━━━━━ THE DATA
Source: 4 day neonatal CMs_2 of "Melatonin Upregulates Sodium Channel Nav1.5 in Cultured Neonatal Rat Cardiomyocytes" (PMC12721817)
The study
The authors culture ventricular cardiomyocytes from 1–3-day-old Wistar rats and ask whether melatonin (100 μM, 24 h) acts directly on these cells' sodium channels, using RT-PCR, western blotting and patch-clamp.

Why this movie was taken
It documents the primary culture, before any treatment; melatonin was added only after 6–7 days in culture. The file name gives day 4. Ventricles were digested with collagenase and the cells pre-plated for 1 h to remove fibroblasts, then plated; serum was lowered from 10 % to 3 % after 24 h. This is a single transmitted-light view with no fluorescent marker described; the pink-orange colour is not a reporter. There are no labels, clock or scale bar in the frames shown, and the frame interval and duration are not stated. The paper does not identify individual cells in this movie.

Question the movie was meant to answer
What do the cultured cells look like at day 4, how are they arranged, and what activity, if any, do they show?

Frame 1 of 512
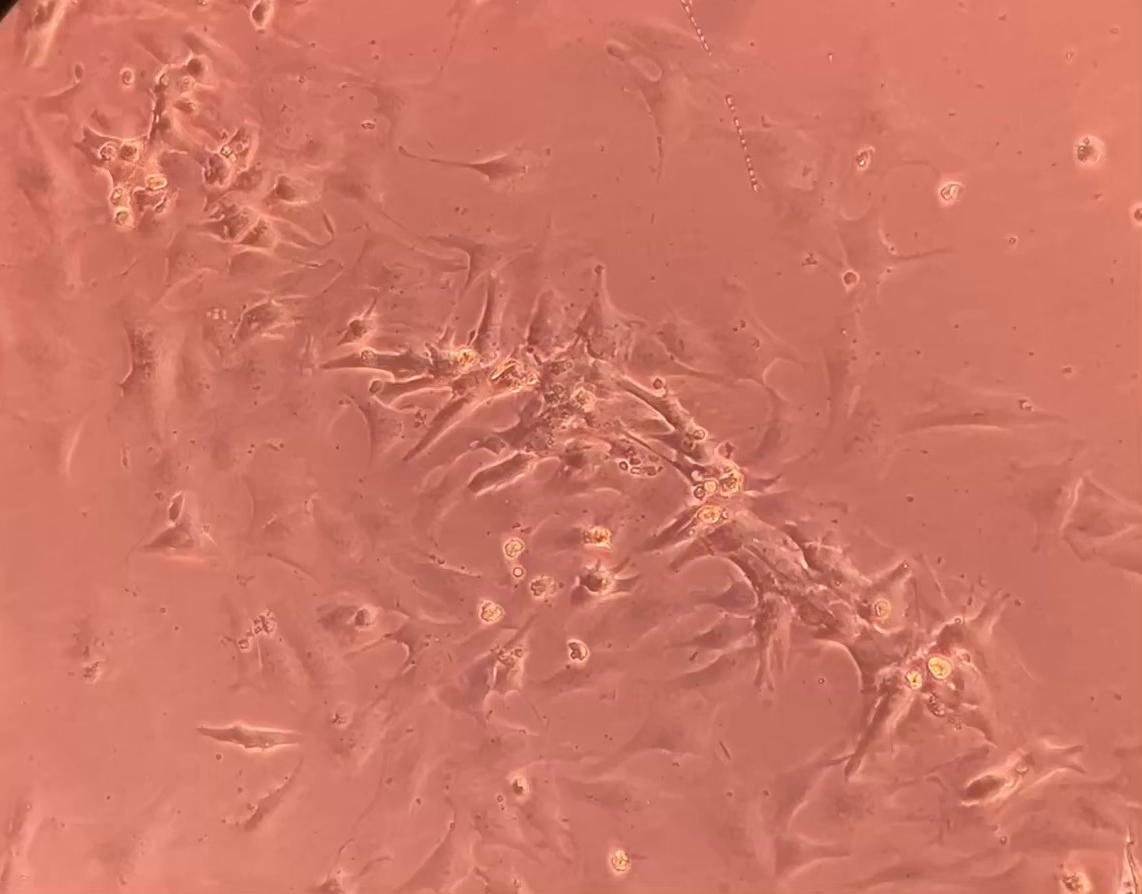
Four days after enzymatic dispersal, these neonatal rat ventricular cells have reattached and gathered into a partly connected network rather than a continuous sheet. Thick, granular, elongated cells, probably cardiomyocytes, crowd into a branching cord across the middle of the culture and a smaller cluster beside it, sending tapered processes onto the dish. Around them lie thin, widely spread cells with faint edges, probably fibroblasts that escaped pre-plating, although flattened myocytes can look similar without a marker. Rounded, refractile cells on and beside the cord are probably dead or poorly attached, a common residue of digestion.

In such cultures, myocytes often beat spontaneously: a drifting membrane potential reaches threshold, sodium channels drive the fast upstroke, L-type calcium entry releases calcium from the sarcoplasmic reticulum, and myofibrils shorten. Gap junctions pass the impulse between touching cells, so a cord like this could contract as one unit, while cells separated by bare gaps might keep their own rhythm or stay quiet.

The study later asks whether melatonin alters those sodium channels; here the cells are untreated. One still frame shows contact, not coupling or beating. Rhythmic shortening along the cord, pulling on its neighbours, would be the evidence of contractile activity.

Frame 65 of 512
━━━━━━━━━━
Give back all the material exactly, with no pictures.

Source: 4 day neonatal CMs_2 of "Melatonin Upregulates Sodium Channel Nav1.5 in Cultured Neonatal Rat Cardiomyocytes" (PMC12721817)
The study
The authors culture ventricular cardiomyocytes from 1–3-day-old Wistar rats and ask whether melatonin (100 μM, 24 h) acts directly on these cells' sodium channels, using RT-PCR, western blotting and patch-clamp.

Why this movie was taken
It documents the primary culture, before any treatment; melatonin was added only after 6–7 days in culture. The file name gives day 4. Ventricles were digested with collagenase and the cells pre-plated for 1 h to remove fibroblasts, then plated; serum was lowered from 10 % to 3 % after 24 h. This is a single transmitted-light view with no fluorescent marker described; the pink-orange colour is not a reporter. There are no labels, clock or scale bar in the frames shown, and the frame interval and duration are not stated. The paper does not identify individual cells in this movie.

Question the movie was meant to answer
What do the cultured cells look like at day 4, how are they arranged, and what activity, if any, do they show?

Frame 1 of 512
Four days after enzymatic dispersal, these neonatal rat ventricular cells have reattached and gathered into a partly connected network rather than a continuous sheet. Thick, granular, elongated cells, probably cardiomyocytes, crowd into a branching cord across the middle of the culture and a smaller cluster beside it, sending tapered processes onto the dish. Around them lie thin, widely spread cells with faint edges, probably fibroblasts that escaped pre-plating, although flattened myocytes can look similar without a marker. Rounded, refractile cells on and beside the cord are probably dead or poorly attached, a common residue of digestion.

In such cultures, myocytes often beat spontaneously: a drifting membrane potential reaches threshold, sodium channels drive the fast upstroke, L-type calcium entry releases calcium from the sarcoplasmic reticulum, and myofibrils shorten. Gap junctions pass the impulse between touching cells, so a cord like this could contract as one unit, while cells separated by bare gaps might keep their own rhythm or stay quiet.

The study later asks whether melatonin alters those sodium channels; here the cells are untreated. One still frame shows contact, not coupling or beating. Rhythmic shortening along the cord, pulling on its neighbours, would be the evidence of contractile activity.

Frame 65 of 512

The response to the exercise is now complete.